This project aims to unify machine learning and signal processing techniques in 
a program that will learn to distinguish between musical and non-musical audio 
recordings. The end product will be a program that will learn to identify audio 
samples of musical nature. The program will be ``trained'' on a number of audio 
samples typically agreed upon as ``music'' as well as a number of non-musical 
samples.  After sufficient training, the program will be able to distinguish 
between musical and non-musical audio recordings.


\section{Background}

Computers have already been used to perform analysis of music. In 1999, 
Bigerelle and Iost determined that different genres of music could be 
distinguished by fractal dimension, and in 2004, Basili et al. showed that 
machine learning techniques could successfully indentify musical 
genres\cite{bigerelle}\cite{basili}. Other research has attempted to deconstruct 
music in terms of rhythmic and melodic patterns, and even looked at writing 
software to generate music conforming to such patterns\cite{leach}.  However, as 
Bigerelle and Iost point out, each instrument has a different sound quality, and 
composers write music with these timbral differences in mind.  Simply analyzing 
the notes on sheet music precludes the use of these differences in the analysis.  
Audio recordings, in contrast, allow analysis of exactly what the composer 
intended his audience to hear.


\section{Program Design}

\subsection{Spectral Decomposition}
The program performs a Fourier transform on the audio data to obtain a frequency 
spectrum of the audio file. This data will then be processed in the neural 
network. The program uses the open source FFTW library to perform the transform.

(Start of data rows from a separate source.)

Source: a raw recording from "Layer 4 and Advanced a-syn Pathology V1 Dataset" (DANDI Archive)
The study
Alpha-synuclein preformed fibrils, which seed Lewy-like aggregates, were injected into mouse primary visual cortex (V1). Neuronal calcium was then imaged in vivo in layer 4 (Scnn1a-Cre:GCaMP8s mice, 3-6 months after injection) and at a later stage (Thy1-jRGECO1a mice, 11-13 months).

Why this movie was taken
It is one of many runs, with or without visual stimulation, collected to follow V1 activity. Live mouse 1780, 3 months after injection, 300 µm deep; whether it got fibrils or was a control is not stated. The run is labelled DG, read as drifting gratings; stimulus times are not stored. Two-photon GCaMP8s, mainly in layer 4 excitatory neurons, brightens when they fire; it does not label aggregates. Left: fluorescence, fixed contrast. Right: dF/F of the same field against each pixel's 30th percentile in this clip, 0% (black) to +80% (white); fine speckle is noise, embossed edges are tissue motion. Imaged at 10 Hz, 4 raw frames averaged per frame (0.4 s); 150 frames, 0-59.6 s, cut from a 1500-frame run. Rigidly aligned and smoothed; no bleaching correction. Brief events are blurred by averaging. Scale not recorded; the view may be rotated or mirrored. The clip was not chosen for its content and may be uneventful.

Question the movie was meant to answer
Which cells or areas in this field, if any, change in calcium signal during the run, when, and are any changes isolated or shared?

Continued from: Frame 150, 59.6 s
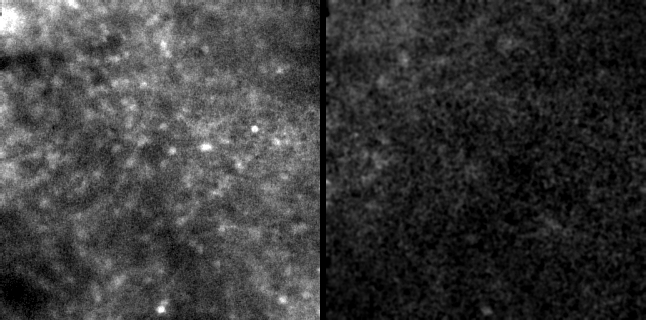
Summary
Layer 4 excitatory neurons relay visual input within V1. Spikes admit calcium, which GCaMP8s reports in somata and in the surrounding dendrites and axons. Two kinds of change occurred over the minute. Small elements, probably somata or thick processes, fired briefly, alone or in small groups. One rose while its surroundings were quiet (12.0-12.8 s) and tapered off, another stayed on from 20.8 to 23.6 s, and the round bright spot flared at 26.0 s. Several were active together at 1.6, 18.0 and 34.0 s, and at least five at 48.4-49.2 s. Meanwhile, a diffuse signal spread through the tissue and collapsed, often within a second, with troughs mostly about 4 s apart (4.4, 8.0, 12.0, 16.0, then 28.4, 32.4, 35.6, 40.4, 44.4 and 56.0 s). Neuropil in mouse layer 2/3 answers gratings reliably and coherently over at least 200 µm (PMC5519560), and layer 4 neuropil probably does likewise here. Dark tissue and the brightest spots change less, in proportion, than the tissue between, and the fine pattern stays fixed. Added light, a uniform detection change or refocusing alone therefore fits poorly. No lasting change was evident by the end.

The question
The movie answers most of it. Scattered elements change calcium in isolation, clearest at 12.4 s (shadow side), 22.4 s (near the shadow's end) and 26.0 s (round bright spot). Others change together, at 1.6, 18.0, 29.2-30.8, 34.0 and 48.4-50.0 s, though they do not all switch off together. A field-wide signal also changes: it is raised at 0.0, 33.6 and 45.6 s, nearly absent at 15.6 and 43.6 s, and moderate, mainly on the shadow side, at 59.6 s. Its 4.0 s rhythm keeps a stable phase throughout and carries about a third of its variance. The same period appears in another grating run from this mouse (400 µm deep) and in one from another mouse, but not clearly in a spontaneous run. The gratings therefore probably pace it. However, two other grating runs, one from this mouse at 5 months, lack it, and stimulus times are missing. Which element is a soma is often uncertain, and alpha-synuclein pathology cannot be linked to any event.

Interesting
1. The same elements re-fired together. One beyond the shadow and one left of and below the central bright spot rose jointly at 29.2-30.8, 33.2 and 45.2 s, and three others at 53.6-54.0 and 56.4-56.8 s. Meanwhile, close neighbours near the shadow's end fired at different times (18.0, 20.8, 29.2, 59.2 s). They may share or differ in tuning or input. Confidence is moderate. Segmenting the raw 10 Hz data and mapping each one's orientation tuning would test this.

2. The region leading the diffuse rise changed from cycle to cycle: the tissue around the round bright spot at 20.0 s, lower tissue at 38.0 s, upper at 40.8 s. Successive gratings, or arousal, may recruit different neuropil. Confidence in a neural cause is moderate. Stimulus times, running, pupil and a calcium-independent reference channel would settle it.

3. The brightest spots stay bright throughout and follow the field only partly, yet the round one rose at 10.0, 26.0 and 54.0 s and became a dark hole in dF/F at 41.6 s. It may have high indicator content or raised resting calcium; the hole may be focus, motion or weak response amid rising neuropil. Confidence is low to moderate. A z-stack, lifetime imaging of a suitable calcium sensor and later phospho-synuclein staining would show its identity, calcium level and any link to aggregates.

\subsection{Fractal Dimension}
The program calculates the fractal dimension of the input audio data using two 
methods, the Variation method and the ANAM method.

The Variation method:
\begin{equation}
\Delta = \lim_{\tau \to 0} \left( 2 - \frac{\log \left( \frac{1}{b-a} \int_a^b \left| {max(f(t))}_{ \left| x-t \right| < \tau} - {min(f(t))}_{ \left| x-t \right| < \tau} \right| dx \right) }{\log \tau} \right)
\end{equation}

The ANAM method:
\begin{equation}
\Delta = \lim_{\tau \to 0} \left( 2 - \frac{\log \left( \frac{1}{b-a} \int_{x=a}^{x=b} \left[ \frac{1}{\tau^2} \int_{t_1=0}^{\tau} \int_{t_2=0}^{\tau} \left| f(x+t_1) - f(x-t_2) \right|^\alpha \right]^{1/\alpha} dx \right) }{\log \tau} \right)
\end{equation}

\subsubsection{Accuracy}
Because the Variation and ANAM methods are being applied to discrete audio data, the accuracy of the numerical integration is limited by the sample rate. To work around this difficulty, cubic splines will be used to interpolate between audio data sample points and increase the accuracy of the calculations.

\subsection{Machine Learning}
The program uses a feedforward perceptron topology with a single hidden layer. The perceptron will be trained on audio samples that clearly are or are not music. The network will probably use a Back Propagation learning algorithm.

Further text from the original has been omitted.